Autor(en) / Beteiligte
Titel
Effects of variations in duodenal glucose load on glycaemic, insulin, and incretin responses in type 2 diabetes
Ist Teil von
  • Diabetic medicine, 2012-05, Vol.29 (5), p.604-608
Ort / Verlag
Oxford, UK: Blackwell Publishing Ltd
Erscheinungsjahr
2012
Quelle
MEDLINE
Beschreibungen/Notizen
  • Diabet. Med. 29, 604–608 (2012) Aims  Postprandial glucagon‐like peptide‐1 (GLP‐1) secretion and the ‘incretin effect’ have been reported to be deficient in Type 2 diabetes, but most studies have not controlled for variations in the rate of gastric emptying. We evaluated blood glucose, and plasma insulin, GLP‐1 and glucose‐dependent insulinotropic polypeptide (GIP) responses to intraduodenal glucose in Type 2 diabetes, and compared these with data from healthy controls. Methods  Eight males with well‐controlled Type 2 diabetes, managed by diet alone, were studied on four occasions in single‐blind, randomized order. Blood glucose, and plasma insulin, GLP‐1, and GIP were measured during 120‐min intraduodenal glucose infusions at 1 kcal/min (G1), 2 kcal/min (G2) and 4 kcal/min (G4) or saline control. Results  Type 2 patients had higher basal (P < 0.0005) and incremental (P < 0.0005) blood glucose responses to G2 and G4, when compared with healthy controls.
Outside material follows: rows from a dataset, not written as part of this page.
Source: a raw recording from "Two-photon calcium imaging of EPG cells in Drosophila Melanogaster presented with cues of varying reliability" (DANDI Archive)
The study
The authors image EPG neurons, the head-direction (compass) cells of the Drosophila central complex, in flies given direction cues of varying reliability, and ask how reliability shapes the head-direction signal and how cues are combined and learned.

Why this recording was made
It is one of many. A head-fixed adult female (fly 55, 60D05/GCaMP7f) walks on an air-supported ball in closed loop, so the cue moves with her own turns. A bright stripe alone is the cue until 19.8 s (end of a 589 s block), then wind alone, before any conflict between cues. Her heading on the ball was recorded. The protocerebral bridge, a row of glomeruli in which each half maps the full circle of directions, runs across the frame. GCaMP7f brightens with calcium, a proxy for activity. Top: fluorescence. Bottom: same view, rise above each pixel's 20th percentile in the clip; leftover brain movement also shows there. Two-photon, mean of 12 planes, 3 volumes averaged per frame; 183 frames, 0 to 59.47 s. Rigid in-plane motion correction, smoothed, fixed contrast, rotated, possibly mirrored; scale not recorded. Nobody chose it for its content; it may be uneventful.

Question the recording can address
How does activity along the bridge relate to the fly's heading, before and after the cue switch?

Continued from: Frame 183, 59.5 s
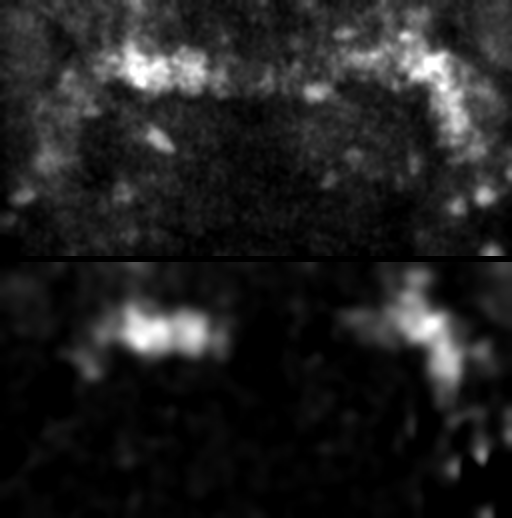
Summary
EPG neurons carry the fly's heading estimate as one bump on a ring, copied into both halves of the bridge. Recurrent excitation and inhibition are thought to sustain it, turning signals to rotate it and sensory cues to anchor it. Under the stripe, the bump crossed the map's seam (1.6 to 3.6 s) and weakened there (7.2 to 9.1 s) while the fly hardly turned, moved back, and re-formed near its starting site by 11.8 s as she began to turn. It then rotated with her turn until about 18.3 s and was strong at the switch (19.8 s). Afterwards it broadened, shifted back although she did not turn back (20.3 to 21.2 s), and refocused by 24.2 s. With wind alone it stayed nearly still until about 28 s, weakened, and drifted to the seam by 42.2 s, against the sense of her turn. It swung back as she turned again from 48.0 to 50.3 s, strengthened by 51.3 s, and held almost still to the end while she turned on. Both halves usually shifted together, as one bump should; only some shifts followed turns.

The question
The bump related to heading only partly under the stripe, and kept no fixed offset under wind. Her turns often moved it in one consistent sense, with the best agreement from 10.5 to 19.5 s. From 11.8 to 19.6 s she turned about 110 degrees and the bump about 155. Its offset still changed by about 100 degrees near 2 to 3 s with almost no turn, and had returned close to its starting value by 19.6 s, which suggests that the stripe restored it. Within about 3 s of the switch the offset had moved by some 80 degrees. Under wind, some turns moved the bump (23.5 to 24.2 s, 47 to 52 s), but it drifted opposite to a 65 degree turn (34.5 to 40.5 s) and barely moved during a turn of nearly 90 degrees (52.5 to 58.5 s). It sits at almost the same place at 24.2 and 59.5 s, although she turned through roughly 250 degrees between them. Heading is sampled every 1.5 s and there is one switch, so the loss of a stable offset cannot be credited to wind with certainty.

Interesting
1. The bump was faint on two visits to the map's seam (7.2 to 9.1 s and 45.7 s), one under each cue, and she was hardly turning both times. Two other flies also dimmed while their heading was fixed, so stillness is the likely cause. I am fairly confident, though forward speed is not given and some brain movement occurred. Test: compare amplitude with forward and turning speed, by bump phase, with a calcium-independent marker.

2. The flank nearest the former direction of travel stayed active for over 2 s after the switch, while she turned about 40 degrees, then cleared as she turned back (23.5 to 24.2 s). The network may loosen while inhibitory inputs are exchanged. I am fairly sure of the persistence, much less of the cause: of two other flies switched the same way, one broadened and one did not. Test: average bump width over many switches, matched for turning, and image ring neurons.

3. The bump can move without a turn (1.6 to 3.6 s) and stay while she turns (52.5 to 58.5 s). Its strength and coherence therefore do not show that it is accurate. I am confident of the mismatch, not of its source. Test: ask in many flies whether offset jumps occur more often under wind than stripe, and whether they follow weak or broad bumps.

In both groups, the stimulation of insulin and GLP‐1 by increasing glucose loads was not linear; responses to G1 and G2 were minimal, whereas responses to G4 were much greater (P < 0.005 for each) (incremental area under the GLP‐1 curve 224 ± 65, 756 ± 331 and 2807 ± 473 pmol/l.min, respectively, in Type 2 patients and 373 ± 231, 505 ± 161 and 1742 ± 456 pmol/l.min, respectively, in healthy controls). The GLP‐1 responses appeared comparable in the two groups. In both groups there was a load‐dependent increase in plasma GIP with no difference between them. Conclusions  In patients with well‐controlled Type 2 diabetes, blood glucose, insulin and GLP‐1 responses are critically dependent on the small intestinal glucose load, and GLP‐1 responses are not deficient.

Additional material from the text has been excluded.